I think they are taken over by exactly the same people leading the AI-hype. Funn...

danieldk · 2025-03-24T07:56:49 1742803009

solving a small subset of problems in a way noone asked for

What do you mean? Having ROCm fused MoE and MLA kernels as a counterpart to kernels for CUDA is very useful. AMD needs to provide this if they want to keep AMD accelerators competitive with new models.

fock · 2025-03-24T12:27:22 1742819242

should the matrix-multiplication at the core of this not be in a core library? Why are generic layers intermixed with LLM-specific kernels when the generic layers are duplicating functionality in torch?

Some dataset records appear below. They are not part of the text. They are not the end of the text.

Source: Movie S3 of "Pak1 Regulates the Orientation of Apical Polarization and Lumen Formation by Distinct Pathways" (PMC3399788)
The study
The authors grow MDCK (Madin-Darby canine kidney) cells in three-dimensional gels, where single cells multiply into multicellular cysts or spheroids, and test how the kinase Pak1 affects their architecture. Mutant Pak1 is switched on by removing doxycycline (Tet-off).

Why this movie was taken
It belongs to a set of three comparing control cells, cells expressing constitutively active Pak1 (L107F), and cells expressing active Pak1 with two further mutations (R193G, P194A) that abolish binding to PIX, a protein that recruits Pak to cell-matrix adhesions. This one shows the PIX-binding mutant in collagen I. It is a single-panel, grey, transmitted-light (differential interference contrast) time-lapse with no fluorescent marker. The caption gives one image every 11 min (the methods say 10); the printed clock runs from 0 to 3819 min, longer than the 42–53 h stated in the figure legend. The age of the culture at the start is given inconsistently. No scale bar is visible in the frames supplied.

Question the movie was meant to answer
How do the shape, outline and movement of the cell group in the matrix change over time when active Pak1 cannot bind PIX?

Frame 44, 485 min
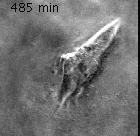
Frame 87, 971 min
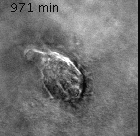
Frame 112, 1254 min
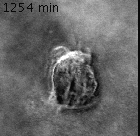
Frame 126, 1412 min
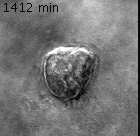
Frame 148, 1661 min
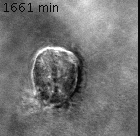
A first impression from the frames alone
A cell-sized sphere hangs from the group by a narrow neck for hours, then appears to be taken back. Seen: the corner that carried a thin spike at 542 min is a rounded lobe by 644 min. From about 757 to 870 min it is a smooth sphere joined by a narrow neck. It becomes fainter by 971 min, a small knob at 1084-1197 min, swells briefly as a shoulder lobe at 1254-1276 min, and joins a continuous outline by 1333 min. Known: ordinary blebs retract within minutes, and extruded epithelial cells usually do not return. Inference: this could be a reversible, incomplete detachment in which active Pak1 loosens a cell but junctions hold and pull it back. The companion group with PIX binding sheds pieces, so this may be the step where the two conditions part. Focus could account for some of the fading, and the late shoulder lobe may not be the same object.

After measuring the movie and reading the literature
Round lobe hangs by a neck, then retracts
In one group of kidney cells carrying a mutant active Pak1, one smooth ball on a narrow neck stood out for about two and a half hours, then shrank to a knob and disappeared into the outline without visibly breaking off; the movie cannot show whether it was a whole cell or only a swollen part of one.

What cannot be tested comes first. The movie is one unlabelled transmitted-light view with no stack described. Whether the ball has a nucleus, whether a junction spans its neck, and whether Pak1 or PIX matters cannot be determined here.

The object is real, once, in one group. The corner opposite the long spike is angular and spiky until about 576 min. As the spikes disappear and the group rounds up, that corner swells (632 min), and from about 757 min it is a smooth ball on a narrow neck. Its radius is 8.2-9.5 px until 870 min and about 6 px by 1028-1050 min. Its upper contour runs unbroken into the group. The knob stays on that corner until 1163 min, then is lost into the outline. The bulge at 1231-1288 min is broader, in a different place, and cannot be equated with the ball. No second necked ball is seen later.

Focus explains only part. While the ball's rim faded, the group's rim stayed sharp, so the whole field did not defocus; but the ball's rim gradient stayed low at the end too, so local tilt may exaggerate the shrinkage.

The ball is smoother than the group but not featureless. At roughly 22 µm it is large for a bleb, yet it shrinks by about two-thirds in apparent volume while still outside. I favour a swollen part of a cell draining back, at about 50%, over a whole cell returning, at about 32%.

In the PIX-binding movie a ball also hangs on a neck at about 260-406 min. Its neck widens, it remains a rounded end until about frame 58, and it later joins the outline. It has dark contents like the pieces that leave, which counts against a simple bleb. Of three lobes followed there, one rejoined and two detached. The control shows none in sampled frames. With one group each, these counts cannot show that the two conditions part at this step.

The source paper prints the lobe in Figure 4C at 768 min, near an arrow whose legend speaks of transient filopodia-like protrusions. It reports that the PIX mutant abolishes detachment and that CA-Pak1 spheroids have rounded protruding areas, often cells, but not this return. Reintegration of rounded epithelial cells (PMC8496789) and large persistent blebs (PMC9337749, PMC4328143) are known. What is left as new is one example, of modest interest.

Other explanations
1. Whole cell bulging out and taken back (first reader), about 32%. FOR: cell-scale size; in CA-Pak1 spheroids such bulges often are cells, with nuclei in Fig 1E; the S2 ball rejoined. AGAINST: shrinkage to a knob while still outside is not expected of an intact cell in plane, unless it squeezes back or leaves the plane. No nucleus or junction marker.
2. Movement out of the imaged plane as the main cause of the fading, about 15%. FOR: rim gradient falls to 18 and 15; no z-stack. AGAINST: the group's rim stays sharp; a reduced rim is still traceable at frames 92-94 and stays on the same corner.
3. Dying cell or debris, about 3%. AGAINST: no fragments or residue; the group grows afterwards. No death marker.
4. Mitotic rounding: low. AGAINST: over 2 h without division into two bodies.
Claim that this is the step where PIX-binding and PIX-mutant conditions part: not supported. Return is seen in 1 of 1 necked balls in S3 and 1 of 3 followed lobes in S2; detachment in 0 of 1 and 2 of 3. Too few, from one group each, to compare.

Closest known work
PMC3399788 (source, opened): prints this lobe in Fig 4C and reports rounded protrusions and non-detachment; its return is not discussed.
Nearest opened in mechanism: PMC8496789 (passages). Zebrafish peridermal cells that round up and project out without MyoVb are retained and reintegrated, with Grhl3 and E-cadherin; it cites Drosophila reintegration by Neuroglian and Fasciclin-2. Same: rounding, then return. Differs: in vivo sheet, identified cells, different genetics.
PMC9337749 (passages): bleb review; growth in tens of seconds, then retraction, plus large blebs that do not retract during migration. Single migrating cells.
PMC4328143 (passages): reversible stable-bleb cells under high contractility. Zebrafish progenitors, not an epithelial cluster.
PMC4522647 and PMC8253594 (abstracts only): single large leader bleb in confined cancer or melanoma cells.
Left as new: one example of an hours-long necked ball on an MDCK group in collagen that shrinks and returns. Not found in my searches, which cover open titles and abstracts only.

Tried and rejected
Automatic circle fit: unstable; replaced by rim radius around hand-placed centres. Whole-group segmentation and solidity for comparing movies: fails late in the main movie (area falls while the group visibly grows), not comparable between optics; not used. Corner drift: right corner inconsistent with the left (up to 9 px at frame 95); only the left is quoted. Whole-field defocus, frozen frames and drift rejected as explanations; local tilt could not be rejected. My first statement that the S2 ball simply came back was narrowed after viewing frames 36-132: it stays a rounded end to about frame 58 and rejoins differently.

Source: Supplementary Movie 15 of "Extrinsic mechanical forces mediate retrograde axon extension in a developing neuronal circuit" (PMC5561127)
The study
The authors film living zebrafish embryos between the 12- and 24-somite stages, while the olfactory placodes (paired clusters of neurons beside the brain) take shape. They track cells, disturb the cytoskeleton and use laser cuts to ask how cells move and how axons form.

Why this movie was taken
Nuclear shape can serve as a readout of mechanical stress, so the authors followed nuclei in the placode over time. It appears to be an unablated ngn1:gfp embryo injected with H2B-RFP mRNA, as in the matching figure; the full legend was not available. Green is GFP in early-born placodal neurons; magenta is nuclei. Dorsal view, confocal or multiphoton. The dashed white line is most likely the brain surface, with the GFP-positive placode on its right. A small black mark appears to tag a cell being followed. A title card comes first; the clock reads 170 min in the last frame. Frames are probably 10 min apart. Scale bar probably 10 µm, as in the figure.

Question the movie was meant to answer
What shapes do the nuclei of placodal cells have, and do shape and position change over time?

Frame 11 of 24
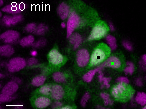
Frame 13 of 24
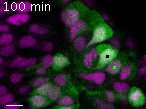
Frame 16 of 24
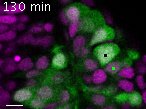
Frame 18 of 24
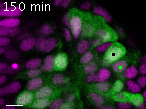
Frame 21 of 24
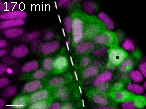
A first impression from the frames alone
An ngn1-negative nucleus runs medially along a dark corridor that already existed. Seen: a thin GFP-free crescent separates the two neurons from about 90–100 min. A flattened ngn1-negative nucleus at its lateral part (120–130 min) then slides inward by about 7 µm by 170 min, widening to a wedge and flattening again, while the adjacent neuron moves outward. The dark strip reaches medially before the nucleus does. Inference: rather than a cell squeezing into newly freed space, the nucleus may be moving inside an already elongated unlabelled cell, a counter-current nucleokinesis. Unlabelled cells might serve as counterflow or as a sliding substrate for the lateral movement of neurons.

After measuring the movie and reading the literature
Unlabelled nucleus slips inward, then rejoins the outward flow
In the forming fish nose, one nucleus without the neuron marker slid about 7 µm toward the brain between two bright neurons, mostly into space they had just left, and later appeared to turn round and move outward like its neighbours.

Two tests that the corridor idea needs could not be run: no movie here labels the membrane of the unlabelled cell, and nothing perturbs it. One test came out against a general version: none of 18 GFP-negative automatic tracks in Movies 15 and 16 moved inward by more than 3 px net, though the tracker also missed the event itself. What follows is one nucleus in one embryo.

As early olfactory neurons leave the brain surface, something must take the room they leave. The first reader saw an unlabelled nucleus slide inward between two neurons and proposed that it ran along its own elongated cell.

The slide is real. From 110 to 170 min the nucleus moves about 14 px medially while the brain shifts under 1 px sideways. Movie 3 turns out to show the same embryo at the same times, often in other Z-planes. At 120 and 130 min, when Movie 15 nearly loses the nucleus, it is plainly there: one nucleus, not several. Movie 3 also shows that the scale bar is 10 µm, not the legend's 5 µm. The inward run is 6.7-7.4 µm in an hour; the neuron moves out about 5.8 µm. The nucleus narrows in the cleft in both planes, but its second flattening at 170 min is a grazing section.

The corridor is only partly there. A dark cleft exists from 90 min, and its medial end precedes the nucleus consistently at 3 of 9 time points, by about 1-5 µm; at the others the lead is absent or depends on threshold. Most of the wedge the nucleus fills at 150-170 min was bright neuron at 130 min: 79-100%, or 57-93% after drift correction. Other planes agree for 160-170 min, but at 150 min the strongest correction gives only 38-45% vacated and 32-35% already dark, and the 140 min wedge was 44% vacated. So movement into freed space, which the first reader set aside, explains most of the run, and a pre-extended cell may explain its start.

Followed further, the nucleus plateaus and then moves outward past its starting point by 310 min, still GFP-negative. The late links are less sure.

I infer a transient exchange of neighbours, perhaps passive. The paper reports local neighbour exchange (Supplementary Fig. 5) and shows this field in Fig. 8 without marking the nucleus; I found no description of the inward slide. What is new is a well-resolved single example. The authors' full stacks, with all GFP-negative nuclei tracked in 3D, would show how often it happens.

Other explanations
1) Nucleokinesis inside an already elongated unlabelled cell (first reader's reading), about 30%. For: cleft from 90 min; lead of about 1-5 µm at 90, 110 and 140 min; nucleus squeezes through a gap narrower than itself. Against: no lead at 6 of 9 time points, channel not continuous at 100 min (green 44-54 mid-strip), most final space not dark beforehand. The deciding test, a membrane label in this cell, does not exist in these movies. It is not exclusive of the best explanation.
2) Cleft is extracellular or several cells. Blur between two very bright cells hides anything below about 2-3 px (1-1.7 µm), so this stays open for the cleft before 140 min; as the whole account about 5%, since a nucleus fills it.
3) Different nuclei entering the plane: under 5%, by the second plane at 120 and 130 min.
4) Stage drift: excluded mediolaterally (under 1 px against 14 px); it explains part of the posterior shift after 140 min.
5) Unlabelled cells as a general counterflow or sliding substrate: no support. 0 of 18 GFP-negative automatic tracks (10 in Movie 15, 8 in Movie 16) are net inward by more than 3 px, while two weakly GFP-positive Movie 15 tracks are (-5.8 and -3.6 px). Caveat: the tracker missed the event itself. No perturbation.

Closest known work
Nearest: PMC5561127 (source; passages and figures opened). Same embryo type, same field; reports outward movement and local intermixing. Left as new: one resolved example of a GFP-negative nucleus passing inward between two departing neurons.
PMC11666240 (passages): tracks GFP+ placode nuclei in mutants and controls; its 'inward' is whole placodes in mutants.
PMC5749950 (passages): backtracks reporter-negative olfactory nuclei to the preplacodal ectoderm; origin, not local sliding.
PMC5476427 (passages): neurog1-positive cells ingress into the otic placode; different placode, opposite label.
PMC7538155 (passages): crowding-driven nuclear drift in zebrafish retina; same general idea of passive nuclear displacement, different tissue.
PMC13478634 (search listing only, not opened): later skin orifice.

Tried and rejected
Automatic tracking in Movies 15 and 16 to give a frequency: too fragmentary, missed the known event. The legend's 5 µm bar: rejected by Movie 3. My first statement that the flattening is 'largely' a grazing section: withdrawn, since the second plane is also elongated at 120-130 min; only the 170 min flattening is a section effect. My first statement that the corridor lead occurs at 130-140 min: corrected by the threshold series to 90, 110 and 140 min. Cleft width: not measurable through blur. The mitosis medial to the neuron as source of the nucleus: rejected, its plates are at x about 91-94 and the nucleus comes from x about 113. First drift script failed, rerun in a check.

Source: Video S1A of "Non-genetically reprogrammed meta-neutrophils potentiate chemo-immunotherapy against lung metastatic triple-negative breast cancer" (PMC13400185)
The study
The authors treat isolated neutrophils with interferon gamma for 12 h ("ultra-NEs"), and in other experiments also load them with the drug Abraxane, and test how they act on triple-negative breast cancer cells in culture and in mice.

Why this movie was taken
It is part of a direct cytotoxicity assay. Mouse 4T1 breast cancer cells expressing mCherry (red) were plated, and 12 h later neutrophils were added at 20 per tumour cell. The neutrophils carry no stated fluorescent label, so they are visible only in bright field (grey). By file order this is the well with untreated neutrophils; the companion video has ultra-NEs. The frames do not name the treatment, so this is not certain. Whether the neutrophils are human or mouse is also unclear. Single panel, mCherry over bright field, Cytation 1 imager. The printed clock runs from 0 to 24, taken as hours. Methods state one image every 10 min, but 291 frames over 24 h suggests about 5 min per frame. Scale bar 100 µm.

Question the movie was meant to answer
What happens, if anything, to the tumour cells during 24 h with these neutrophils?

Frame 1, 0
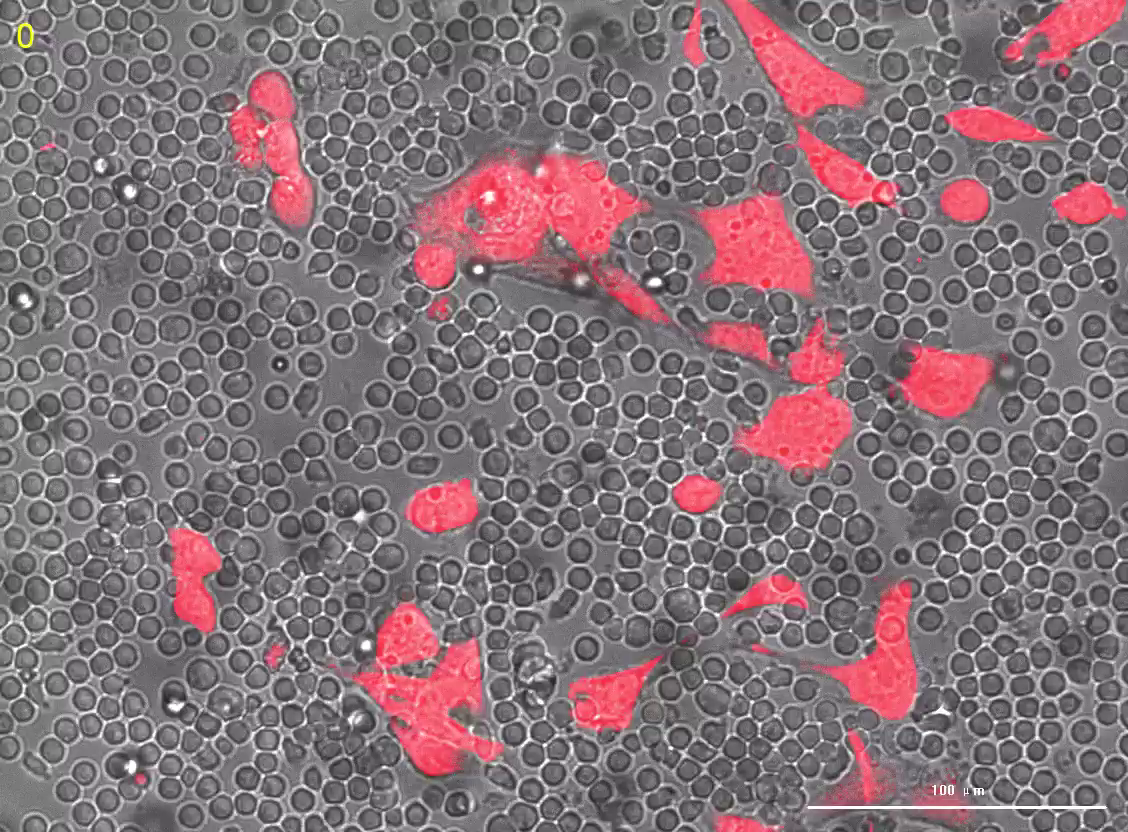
Two cell populations share this well. The 4T1 tumour cells fill themselves with mCherry, which outlines each cell body and, as long as it is retained, suggests an intact plasma membrane. The unlabelled cells, roughly 8-10 µm across and settled as a near-continuous single layer around them, are presumably the added neutrophils.

In other systems, neutrophils that sense chemoattractants or adhesive ligands polarise and crawl. They can injure tumour cells on contact through oxidants, granule proteases or by nibbling membrane, but they can also be neutral or even support growth. They are short-lived, often dying within a day in culture. The assay asks whether these neutrophils, probably untreated, stop the tumour cells from spreading, dividing and surviving.

At the start, most tumour cells are attached and viable-looking: many are spread, angular or spindle-shaped, with even mCherry and small dark vacuoles. A few are round, which could mean mitosis, weak attachment or early stress, and a few ragged cells and small mCherry-positive fragments show that some damage or debris already exists. Most neutrophils are round and unpolarised, packed into polygons where crowded. Many touch tumour cells, but at this density contact need not mean recognition. One frame cannot show movement or killing.

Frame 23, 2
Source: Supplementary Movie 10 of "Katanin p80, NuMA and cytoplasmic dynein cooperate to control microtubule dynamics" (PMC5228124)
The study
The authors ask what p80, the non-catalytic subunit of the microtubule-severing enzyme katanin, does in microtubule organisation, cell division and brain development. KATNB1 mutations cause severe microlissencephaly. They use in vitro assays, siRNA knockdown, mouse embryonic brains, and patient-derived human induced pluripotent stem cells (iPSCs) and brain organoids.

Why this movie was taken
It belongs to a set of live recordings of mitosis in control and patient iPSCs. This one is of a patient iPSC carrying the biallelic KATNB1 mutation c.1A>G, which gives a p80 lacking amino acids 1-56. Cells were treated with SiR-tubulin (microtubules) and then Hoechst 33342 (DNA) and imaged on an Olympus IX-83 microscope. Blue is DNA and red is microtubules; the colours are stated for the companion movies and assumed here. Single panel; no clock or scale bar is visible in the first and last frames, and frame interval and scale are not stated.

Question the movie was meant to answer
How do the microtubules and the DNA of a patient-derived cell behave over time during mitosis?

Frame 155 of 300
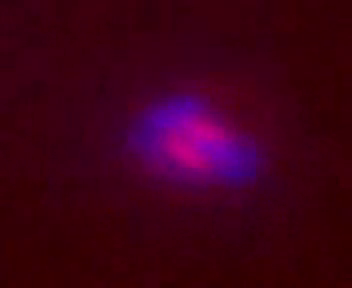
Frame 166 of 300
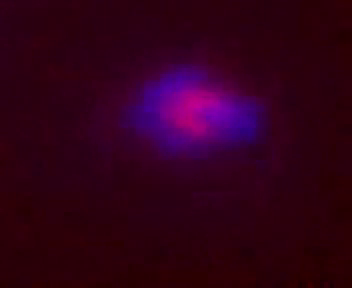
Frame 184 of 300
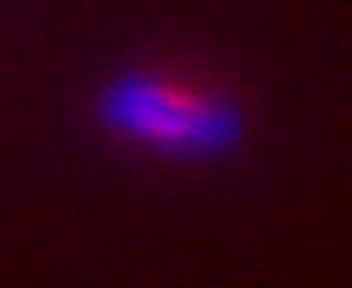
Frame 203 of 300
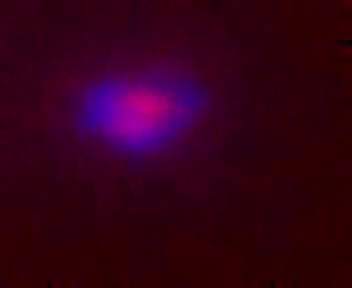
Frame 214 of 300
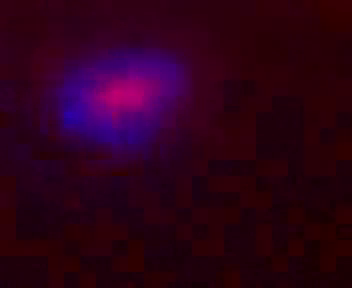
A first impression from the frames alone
An edge-on plate with close poles is a natural test against tilting, and one pole stands clear while the other is buried in DNA. Seen: the chromosomes return to a narrow band, yet the poles are only about a third of their first distance apart. One pole is compact and clear of the band; the weaker one overlaps the Hoechst signal on the other side. Inference: the short spindle is real, and the plate no longer sits midway between equal half-spindles. One half-spindle may have shortened more, or one pole may have entered the plate. A slight residual tilt or unequal focus could also make this asymmetry. Only one recorded image supports it.

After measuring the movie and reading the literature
Collapsing spindle briefly seen side-on, looking lopsided
As one patient cell's division spindle shrinks, a single recorded picture shows the chromosomes edge-on with the two poles already close together and unequally placed; the shrinkage looks real and is already reported, but the lopsidedness rests on that one blurred picture.

What cannot be tested comes first: there is no z-stack, no centrosome or kinetochore marker, no second collapsing cell and no control movie with visible tubulin. The asymmetry claim rests on 1 recorded image, of about 31, in 1 cell.

The movie follows a patient-derived stem cell whose two spindle poles draw together until a single red focus sits inside a ring of chromosomes. The first reader picked a late, edge-on moment, arguing that the short spindle is real and that one pole stands clear while the other is buried in DNA.

Frames 176-184 are one held picture. In it the DNA band narrows to 51 px, against 76-77 px before and after, at every threshold tried. The poles are 27-36 px apart depending on method, against 92 px at the start. If the plate is a full disc, only 5-18 degrees of tilt is allowed; with a much shallower plate, up to 33 degrees, giving at most 43 px, still under half the start. Earlier narrow bands also show shortening, more weakly: 43-65 px after correction in image 7. So real shortening is well supported for this cell, under a plate model.

The asymmetry is visible but weaker than described. The upper maximum is compact and lies at the shoulder of the DNA, just inside its half-maximum edge; the lower one is broad and sits at 0.97 of local Hoechst peak. Distances are 20 and 14 px from the DNA centroid but 19-20 and 7-8 px from a local midline, because the plate is bent. By the latter the index is +0.44 to +0.50. In favour of a real effect, this exceeds every other resolved image tested: up to 0.31 in size here, 0.19 in movie 8 and 0.10 in movie 9. Against it, the image just before leans the other way (-0.31), the next is unresolved, and the dividing cell of movie 8 reaches larger absolute offsets, 19 px.

Unequal focus, slight tilt and plate bending in a blurred, compressed recording are the likelier cause (inference; not tested). The band going wide, narrow, wide suggests rocking, so some late closeness is view angle (inference).

The paper reports the collapse and shows stills from it, none resembling this moment; I found no half-spindle measurement. Broad half-spindle ratios are known in metaphase and collapse is known after Eg5 inhibition. Only a one-image hint remains new, so interest is low.

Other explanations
1. Truly unequal half-spindles, or one pole entering the plate: about 25 %. For: index +0.44 to +0.50, stable over held frames and four strip widths, larger than any other measured. Against: held frames are one exposure; image 18 leans the other way (-0.31); no progressive trend; pole identity across the 28 px jump is inferred; difference falls to 6 px by another method.
2. All shortening is tilt: about 5 %. Against: image 19 stays at or below 43 px under the weakest plate assumption tried. For: a thin bar-like plate tilted about its long axis would escape this test; and the final rosette (about 126x93 px) could partly be an end-on view, so the movie alone does not prove full fusion. The fixed cell with two adjacent centrosomes (Fig. S3b) supports fusion but is another cell.
3. Fixed red/blue channel offset as sole cause: about 5 %. Midpoint offsets are within about 4 px in other resolved images and 6-8 px in image 19, mainly along the plate. Movement between exposures would need roughly 7 px while the cell moves 28 px in a whole interval; unlikely, though the delay is not stated.
4. Ordinary plate oscillation: not excluded. Movie 8 reaches 19 px offset, and published metaphase half-spindle ratios are broad. Its ratio is smaller because its spindle is longer.

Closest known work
Nearest: PMC5228124 (source, opened in passages): same cell, same collapse; what is left is only the unmeasured edge-on moment and its possible asymmetry in one image.
PMC4536468 (opened in passages): 3D tracking in HeLa cells gives broad half-spindle ratios in metaphase, later centred, and unequal centriole number offsets the plate. Same quantity, but spindles not in collapse and proper 3D markers.
PMC9393730 (opened in passages): Eg5 inhibition at metaphase collapses 78 % of RPE-1 spindles to monopoles; same kind of collapse, different cause; no half-spindle asymmetry in the passages read.
PMC8655040 (opened in passages): 300 nM colchicine collapses 5 of 20 spindles; different cause.
PMC2686716 (opened in passages): NuMA depletion gives spindle pole defects and unaligned chromosomes.
PMC5405935 (opened in passages): Kif15/KBP and bipolarity; no matching asymmetry in the passages read.

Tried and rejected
Two-Gaussian fit with a broad halo: stable for images 1-10 and usable for 19, unreliable once poles merge (the first run, a check, returned nothing). Fixed channel offset and cell movement as sole causes: not supported. Threshold artefact for the narrow band: rejected at four thresholds. Better overall focus as the cause of the narrow band: normalised edge steepness is not raised (0.033 DNA, 0.036 red), though this does not test each pole separately. My own earlier tilt bound (5-17 degrees, at most 4 % effect) assumed a full disc; relaxing it widens the limit to 33 degrees and 43 px. Positive control for the distance method: symmetric early poles give an index near zero. Searches for a pole entering the plate during loss of bipolarity found no direct match among the titles and openings returned.

Upstreaming that might actually help researchers doing new stuff vs. the narrow demographic of people speeding LLMs on MI300X's.

imtringued · 2025-03-24T09:04:38 1742807078

They are imitating Nvidia's TensorRT with AITER. Basically AMD wants to have "CUDA, but not CUDA".

tdullien · 2025-03-24T12:40:09 1742820009

They'd like to have CUDA, period, but are legally barred from it.

almostgotcaught · 2025-03-24T14:58:17 1742828297

> They are imitating Nvidia's TensorRT

Do you know what the RT in TensorRT stands for? hint: AITER has nothing to do with TensorRT.

fc417fc802 · 2025-03-24T07:53:17 1742802797

> I think most people just want ROCm to work at all

I think most people don't want to have to think about vendor lock-in related bullshit. Most people just want their model to run on whatever hardware they happen to have available, don't want to have to worry about whether or not future hardware purchases will be compatible, and don't want to have to rewrite everything in a different framework.

Most people fundamentally don't care about ROCm or CUDA or OneAPI or whatever else beyond a means to an end.